According to our model, school closures can significantly reduce the total number of influenza cases, but the epidemiological impact and societal costs of a school closure critically depend on the timing and duration of the closure. In the early days of a pandemic, there is typically considerable uncertainty about its transmission rate (or R0
) and its severity (or CFR). Policy makers face two interrelated decisions: (1) whether or not to implement a school closure policy; and (2) if so, which one. The answer to the first question depends on the predicted effectiveness and cost effectiveness of the effective policy options. We find that relatively few closure policies are efficient under the low transmissibility scenarios, while several are efficient under the high transmissibility scenarios. The answer to the second question depends on both the transmission rate and severity of the pandemic. Slower spreading pandemics call for early triggers and relatively long duration closures (12
weeks and 24
weeks), regardless of severity; and more rapidly spreading pandemics allow for higher triggers (e.g. 1.1% and 3%) coupled with moderate durations (averages of 125
days and 59
days, respectively), depending on the severity of the strain (see Additional file 1
for timing of the triggers for both cases). Although we assumed that the SAP estimates are exact in the model and single step errors, e.g. a policy intending to close school at a SAP of 0.8% actually closing school at 0.5% or 1.1%, do not make large differences in CARs, it is worth mentioning that these kind of errors can generate dramatic switches in the effectiveness of policy implementation, e.g. a switch from a cost effective strategy to a dominated or weakly dominated strategy (e.g. see low transmission, low CFR scenario in the Additional file 1
The policy options included fixed duration closures and re-opening triggers based on decreases in school-aged disease prevalence, both with and without additional surveillance to improve real-time prevalence estimates. Our model assumed that, in the absence of monitoring, decision-makers receive accurate estimates of prevalence with a one-week delay, and monitoring simply removes the delay. Although the direct cost of monitoring is assumed to be low, most of the efficient policies are either fixed duration or have non-monitored reopening triggers. This suggests that slightly lower reopening thresholds than those considered may provide a better balance between costs of closure and health outcome. Similarly, the efficiency of several trigger-based re-opening policies may indicate that there are better fixed durations than the values considered.

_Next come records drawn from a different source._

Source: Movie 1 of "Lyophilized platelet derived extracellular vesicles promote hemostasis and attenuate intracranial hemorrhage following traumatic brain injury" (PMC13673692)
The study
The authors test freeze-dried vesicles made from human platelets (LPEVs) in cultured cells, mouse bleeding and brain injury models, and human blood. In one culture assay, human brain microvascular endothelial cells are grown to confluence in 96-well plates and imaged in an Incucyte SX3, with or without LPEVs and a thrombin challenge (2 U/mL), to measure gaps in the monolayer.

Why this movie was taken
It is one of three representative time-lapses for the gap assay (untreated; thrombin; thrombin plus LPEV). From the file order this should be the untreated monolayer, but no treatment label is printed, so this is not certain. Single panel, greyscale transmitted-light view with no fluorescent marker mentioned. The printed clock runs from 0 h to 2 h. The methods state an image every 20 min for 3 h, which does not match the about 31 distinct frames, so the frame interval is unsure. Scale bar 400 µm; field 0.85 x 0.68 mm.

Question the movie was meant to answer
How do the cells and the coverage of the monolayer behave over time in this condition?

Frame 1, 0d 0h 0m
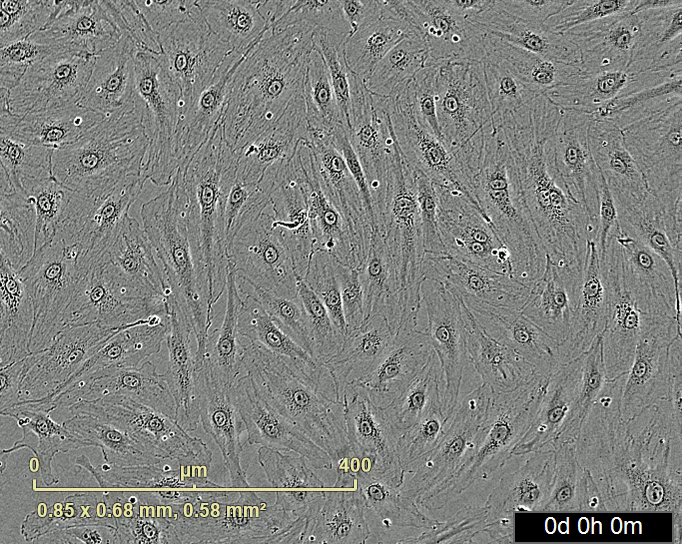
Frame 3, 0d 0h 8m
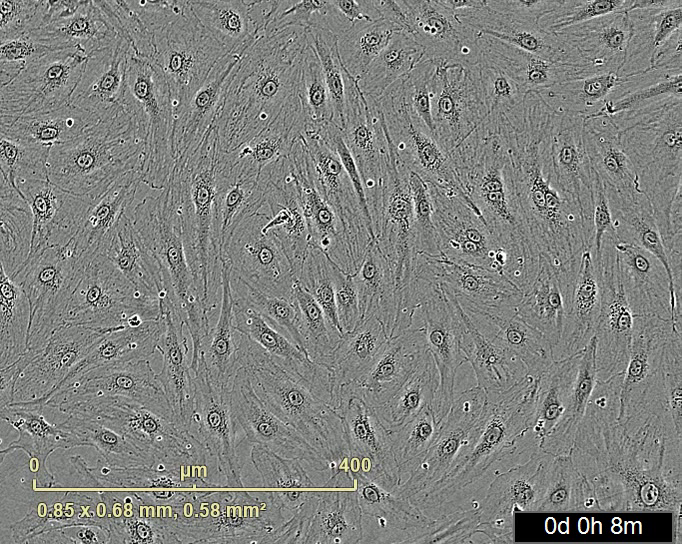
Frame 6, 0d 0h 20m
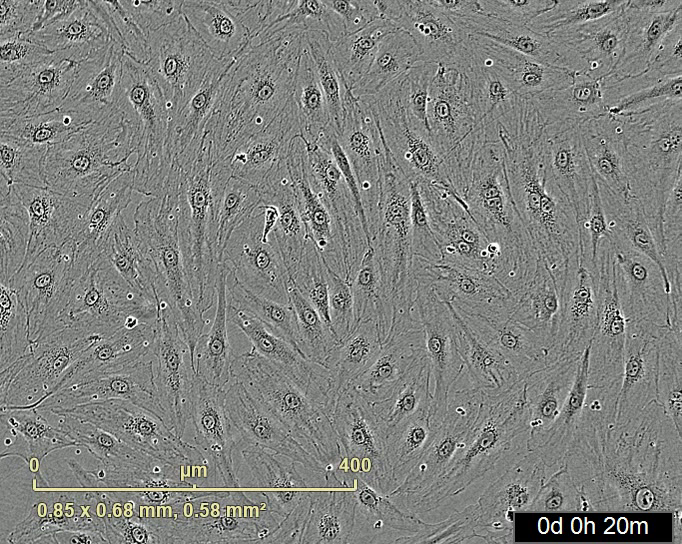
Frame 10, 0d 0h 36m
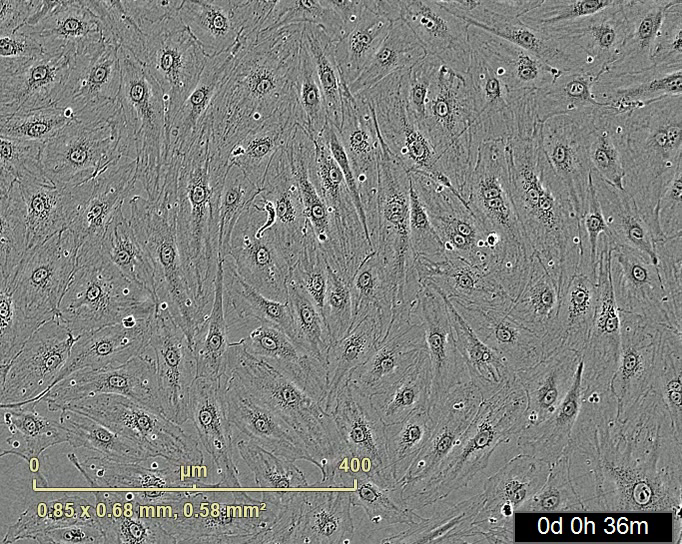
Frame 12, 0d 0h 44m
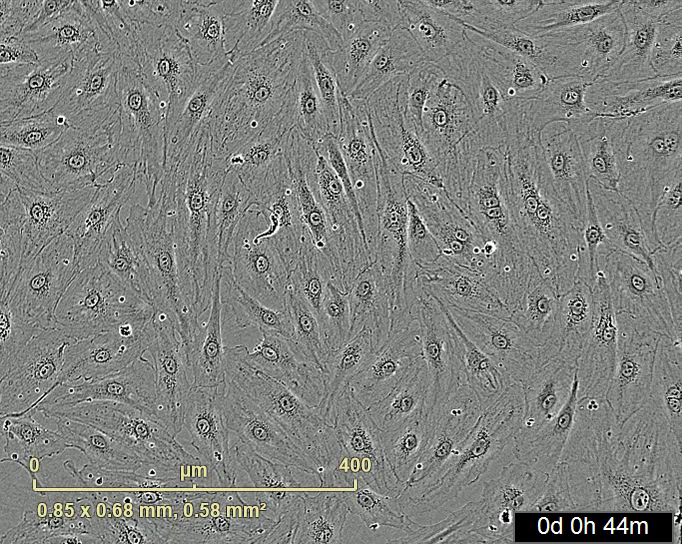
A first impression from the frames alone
Cells slide in opposite directions along their shared long axis in a nominally untreated, confluent sheet, while the left side barely moves. Seen: near the centre and right, neighbouring spindle cells move along their long axes in opposite directions, some by 45-70 µm relative to the sheet. Of 57 tracked nuclei, 25 move more than 20 µm, and many on the left hardly move. Coverage is nearly constant, so cells are exchanging neighbours. Known: antiparallel streams with frequent neighbour exchange are described for endothelial sheets on grooved substrates (PMC9120158). Inference: local alignment on an ordinary plate may be enough to produce such lanes. Sliding junctions could leave a sheet that looks covered but is leaky.

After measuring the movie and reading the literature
Cells glide past each other in untreated sheet
In one untreated sheet of brain blood-vessel cells, 36 of 75 tracked cells moved more than 20 micrometres in two hours, mostly along their own long axis and often opposite to a neighbour, but with no clear sign that they form organised lanes.

What could not be tested comes first. There is one untreated field, no junction marker, no tracer, and the figure panel of this assay could not be opened. Cause, replication and leakiness are therefore open.

The paper uses the movie as the quiet control for thrombin gaps. Coverage is steady: low-texture area stays at 11-13%, while the same measure rises from 42% to 57% in the thrombin movie.

Yet the cells move. After drift correction, 36 of 75 tracked nuclei moved more than 20 um in two hours relative to the sheet, and 7 more than 45 um. Three of the fastest were followed by eye. The left third is quieter, 10.6 um against 27 and 25 um, whichever reference is used. The observation stands.

Movement follows each cell's own axis: 82% of the 45 movers lie within 30 degrees of local texture, and headings persist. Of 46 close mover pairs, 23 go opposite ways and 10 the same way. This exceeds chance (p=0.015), but not in the second hour, not at wider distances, and not convincingly without the two fastest cells.

Lanes should make side-by-side cells oppose and front-to-back cells follow. Side-by-side pairs are 10 opposite against 8 parallel of 28; front-to-back pairs are 13 against 2 of 18. That argues against lanes, with three cautions: the side-by-side test is weak, detecting imposed narrow lanes in only 24-61% of simulations; side-by-side opposition is borderline in the first hour (p=0.06); and front-to-back opposition vanishes at 100 um (13 against 8 of 27) and in the second hour. Wide lanes are unlikely; narrow ones are not shown and not fully excluded.

The best reading is individual gliding of spindle cells on locally aligned neighbours. Weak coupling is inferred. The nearest paper, PMC9120158, already reports bidirectional endothelial motion with neighbour exchange on grooves, local aligned domains on flat controls, and independent axis-bound motion after EDTA. Only the cell type and plate are new here. The median speed, about 10 um/h, is close to the 12 um/h reported for HUVEC and immortalised brain endothelium, and far above tight iPSC-derived sheets, about 15 um in 40 h (PMC5543552).

For users of the assay, one caution: the control cells are more spindle-shaped, denser and about twice as mobile as those of the two treated movies. Whether treatment, density or cell state explains this cannot be decided from one field each. The source text and supplement legends read do not mention motility.

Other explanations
1. Antiparallel lanes or streams: about 0.12. For: opposite pairs exceed chance in hour 1, side-by-side borderline then (p=0.06). Against: in 300 simulated runs per setting, lanes almost never (0-0.3%) gave front-to-back cosines as low as -0.57; no lane is visible. But that -0.57 holds only within 90 um and in hour 1.
2. Drift or tracking artefact: <0.03. Against: backward tracking, by-eye checks, left-third reference.
3. Collision, repulsion or daughter cells parting, as a contribution: about 0.15. For: pair 104/49 parts from 37 to 110 um in opposite directions. Against: of 13 opposite front-to-back pairs, 8 converge and 5 part; dropping 104/49 changes nothing. Divisions were not searched for systematically.
4. Changed or mixed cell population (late passage, mesenchymal change, fibroblast- or pericyte-like cells), compatible with the main reading: about 0.25. For: spindle shape differs from the rounder cells of Movies 2 and 3 at 0 min. Against: no marker; density or time in culture could do it.
5. Scratch or groove guidance: <0.05. No straight scratch seen in two brightened frames; axes vary across the field.

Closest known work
PMC9120158 (opened, passages) is nearest: HUVEC sheets on 5-um grooves form antiparallel streams 100-150 um wide, about 30 um/h, about 3 neighbour exchanges per hour; flat controls show only local domains of aligned, coordinated movement; EDTA-treated cells move independently along the groove axis within a monolayer. Same: motion both ways along a shared axis with neighbour exchange. Differs: no grooves, brain endothelium, no demonstrated streams. Left as new: only the cell type and plate, in one field.
PMC5543552 (opened, passages): iPSC-derived brain endothelium moves about 15 um in 40 h; HUVEC and immortalised brain endothelium about 0.2 um/min (12 um/h). Same: confluent brain endothelium. Differs: cobblestone and tight. The median here (19 um in 2 h, about 10 um/h) is ordinary for HUVEC or immortalised brain cells.
PMC7815704, PMC4320108 (not opened, abstracts): lamellipodia at dynamic junctions can support the barrier, a lead against equating sliding with leak.

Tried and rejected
Idealised lane control (lateral -0.67, axial +0.13) overstated the power; with real positions and axes, 60-um lanes give only -0.27 lateral and -0.06 axial. Alignment strength does not explain the quiet left. Small-gap texture between the parting pair 104/49 fluctuates without a trend; a smooth patch is visible around frames 9-15 but may be thin lamella. The texture measure does detect gap opening in Movie 2 (42% to 57%), so flat coverage here excludes only large-scale change. Leak: cannot be tested.

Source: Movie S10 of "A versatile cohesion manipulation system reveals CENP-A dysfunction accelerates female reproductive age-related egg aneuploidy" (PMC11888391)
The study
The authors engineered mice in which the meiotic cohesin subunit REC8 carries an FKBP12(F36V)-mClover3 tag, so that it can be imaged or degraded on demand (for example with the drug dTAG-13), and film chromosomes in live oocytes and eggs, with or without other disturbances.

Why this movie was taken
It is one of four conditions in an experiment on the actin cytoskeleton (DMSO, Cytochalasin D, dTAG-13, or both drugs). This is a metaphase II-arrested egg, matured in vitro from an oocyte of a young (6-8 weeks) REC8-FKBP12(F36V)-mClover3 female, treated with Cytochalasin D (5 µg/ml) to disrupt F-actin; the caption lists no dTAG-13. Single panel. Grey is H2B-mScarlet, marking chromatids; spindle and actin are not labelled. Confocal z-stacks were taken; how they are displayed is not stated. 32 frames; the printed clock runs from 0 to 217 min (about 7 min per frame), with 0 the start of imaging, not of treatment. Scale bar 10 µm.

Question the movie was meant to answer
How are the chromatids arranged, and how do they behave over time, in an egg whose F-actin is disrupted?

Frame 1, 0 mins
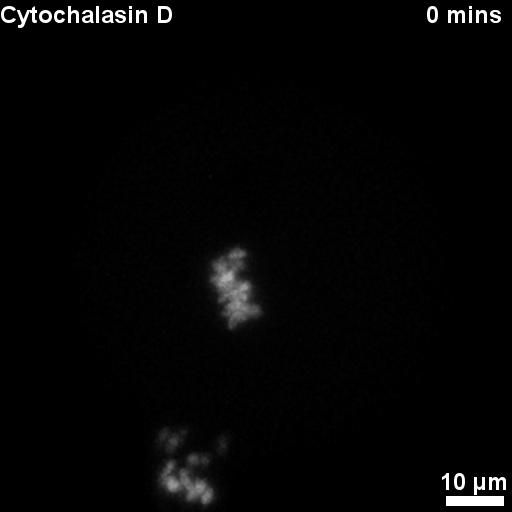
This egg has completed meiosis I and is held at metaphase II by cytostatic factor, which keeps the APC/C inhibited until fertilisation. Each of its 20 chromosomes should be two sister chromatids joined near the centromere by REC8 cohesin, which shugoshin-PP2A protected from separase during anaphase I. Microtubules pull sister kinetochores toward opposite poles, cohesin resists, and the resulting tension holds chromosomes at the spindle equator. F-actin normally keeps the spindle near the cortex and, in other work on mouse oocytes, also permeates the spindle and supports chromosome alignment and kinetochore fibres. Cytochalasin D caps filament barbed ends. Without dTAG-13, REC8 should remain, so this condition asks what losing actin alone does to chromatids still held together.

At the start, the H2B-labelled chromosomes form one compact, slightly ragged plate, about 14 µm long, with arms projecting from its edges and no clearly detached chromatids. The egg is therefore holding a metaphase arrangement, implying a working bipolar spindle, although individual sister pairs cannot be resolved. The plate appears well inside the faint cell outline, possibly because cortical anchoring is weakened, but its depth is unknown. The separate, scattered chromatin clumps at the egg's margin are probably the first polar body's chromosomes.

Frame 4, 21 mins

In summary, we have integrated a mathematical model of influenza transmission dynamics into a cost-effectiveness analytic framework for evaluating a wide range of school closure and reopening policies with respect to their societal costs and health impacts. The presented rigorous approach of this paper can be adapted to evaluate and compare a variety of non-pharmaceutical, vaccine, and antiviral policy options for influenza. We have found that the transmission rate and case fatality rate of a spreading pandemic can dramatically impact whether or not a school closure policy is efficient and cost effective. Although not surprising, this highlights the importance of obtaining early and reliable estimates of pandemic severity to public health decision-making.